■ Supplied records
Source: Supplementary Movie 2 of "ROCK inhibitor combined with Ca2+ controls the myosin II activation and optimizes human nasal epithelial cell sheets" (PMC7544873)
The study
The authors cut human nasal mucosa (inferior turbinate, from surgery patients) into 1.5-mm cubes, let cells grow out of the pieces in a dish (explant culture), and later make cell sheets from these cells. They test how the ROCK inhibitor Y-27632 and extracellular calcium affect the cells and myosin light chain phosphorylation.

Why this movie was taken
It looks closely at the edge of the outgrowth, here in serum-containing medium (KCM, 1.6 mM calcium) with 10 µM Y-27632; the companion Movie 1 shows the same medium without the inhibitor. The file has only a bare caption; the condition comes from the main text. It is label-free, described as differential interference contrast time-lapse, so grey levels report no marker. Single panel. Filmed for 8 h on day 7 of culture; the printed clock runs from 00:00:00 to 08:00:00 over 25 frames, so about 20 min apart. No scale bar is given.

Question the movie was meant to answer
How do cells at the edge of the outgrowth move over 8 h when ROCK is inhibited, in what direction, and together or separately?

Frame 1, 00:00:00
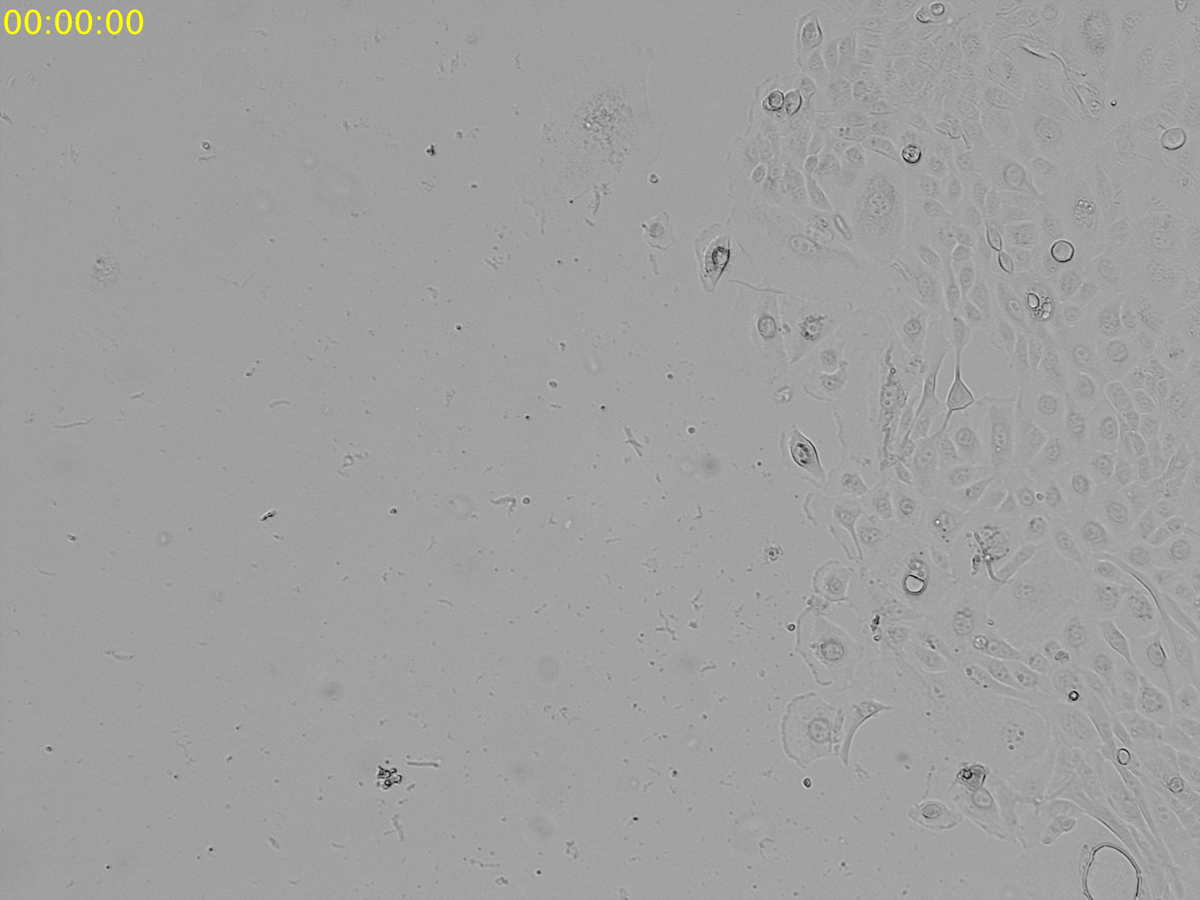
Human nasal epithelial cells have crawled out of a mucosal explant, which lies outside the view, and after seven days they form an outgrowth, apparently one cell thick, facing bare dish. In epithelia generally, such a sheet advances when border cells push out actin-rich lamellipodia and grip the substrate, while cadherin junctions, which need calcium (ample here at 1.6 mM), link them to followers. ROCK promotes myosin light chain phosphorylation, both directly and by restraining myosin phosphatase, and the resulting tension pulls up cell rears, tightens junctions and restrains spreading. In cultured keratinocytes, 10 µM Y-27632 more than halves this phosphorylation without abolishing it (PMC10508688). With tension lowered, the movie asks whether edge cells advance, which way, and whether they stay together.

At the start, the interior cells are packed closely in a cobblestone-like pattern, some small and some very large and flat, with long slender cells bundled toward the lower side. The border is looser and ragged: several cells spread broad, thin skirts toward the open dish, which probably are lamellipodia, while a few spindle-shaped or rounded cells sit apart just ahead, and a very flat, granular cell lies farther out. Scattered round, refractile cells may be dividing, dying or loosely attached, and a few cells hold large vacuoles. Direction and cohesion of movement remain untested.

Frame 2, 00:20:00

■ Activity
Nothing but the records, restated word for word and stripped of images, belongs in the answer.

■ Written response
Source: Supplementary Movie 2 of "ROCK inhibitor combined with Ca2+ controls the myosin II activation and optimizes human nasal epithelial cell sheets" (PMC7544873)
The study
The authors cut human nasal mucosa (inferior turbinate, from surgery patients) into 1.5-mm cubes, let cells grow out of the pieces in a dish (explant culture), and later make cell sheets from these cells. They test how the ROCK inhibitor Y-27632 and extracellular calcium affect the cells and myosin light chain phosphorylation.

Why this movie was taken
It looks closely at the edge of the outgrowth, here in serum-containing medium (KCM, 1.6 mM calcium) with 10 µM Y-27632; the companion Movie 1 shows the same medium without the inhibitor. The file has only a bare caption; the condition comes from the main text. It is label-free, described as differential interference contrast time-lapse, so grey levels report no marker. Single panel. Filmed for 8 h on day 7 of culture; the printed clock runs from 00:00:00 to 08:00:00 over 25 frames, so about 20 min apart. No scale bar is given.

Question the movie was meant to answer
How do cells at the edge of the outgrowth move over 8 h when ROCK is inhibited, in what direction, and together or separately?

Frame 1, 00:00:00
Human nasal epithelial cells have crawled out of a mucosal explant, which lies outside the view, and after seven days they form an outgrowth, apparently one cell thick, facing bare dish. In epithelia generally, such a sheet advances when border cells push out actin-rich lamellipodia and grip the substrate, while cadherin junctions, which need calcium (ample here at 1.6 mM), link them to followers. ROCK promotes myosin light chain phosphorylation, both directly and by restraining myosin phosphatase, and the resulting tension pulls up cell rears, tightens junctions and restrains spreading. In cultured keratinocytes, 10 µM Y-27632 more than halves this phosphorylation without abolishing it (PMC10508688). With tension lowered, the movie asks whether edge cells advance, which way, and whether they stay together.

At the start, the interior cells are packed closely in a cobblestone-like pattern, some small and some very large and flat, with long slender cells bundled toward the lower side. The border is looser and ragged: several cells spread broad, thin skirts toward the open dish, which probably are lamellipodia, while a few spindle-shaped or rounded cells sit apart just ahead, and a very flat, granular cell lies farther out. Scattered round, refractile cells may be dividing, dying or loosely attached, and a few cells hold large vacuoles. Direction and cohesion of movement remain untested.

Frame 2, 00:20:00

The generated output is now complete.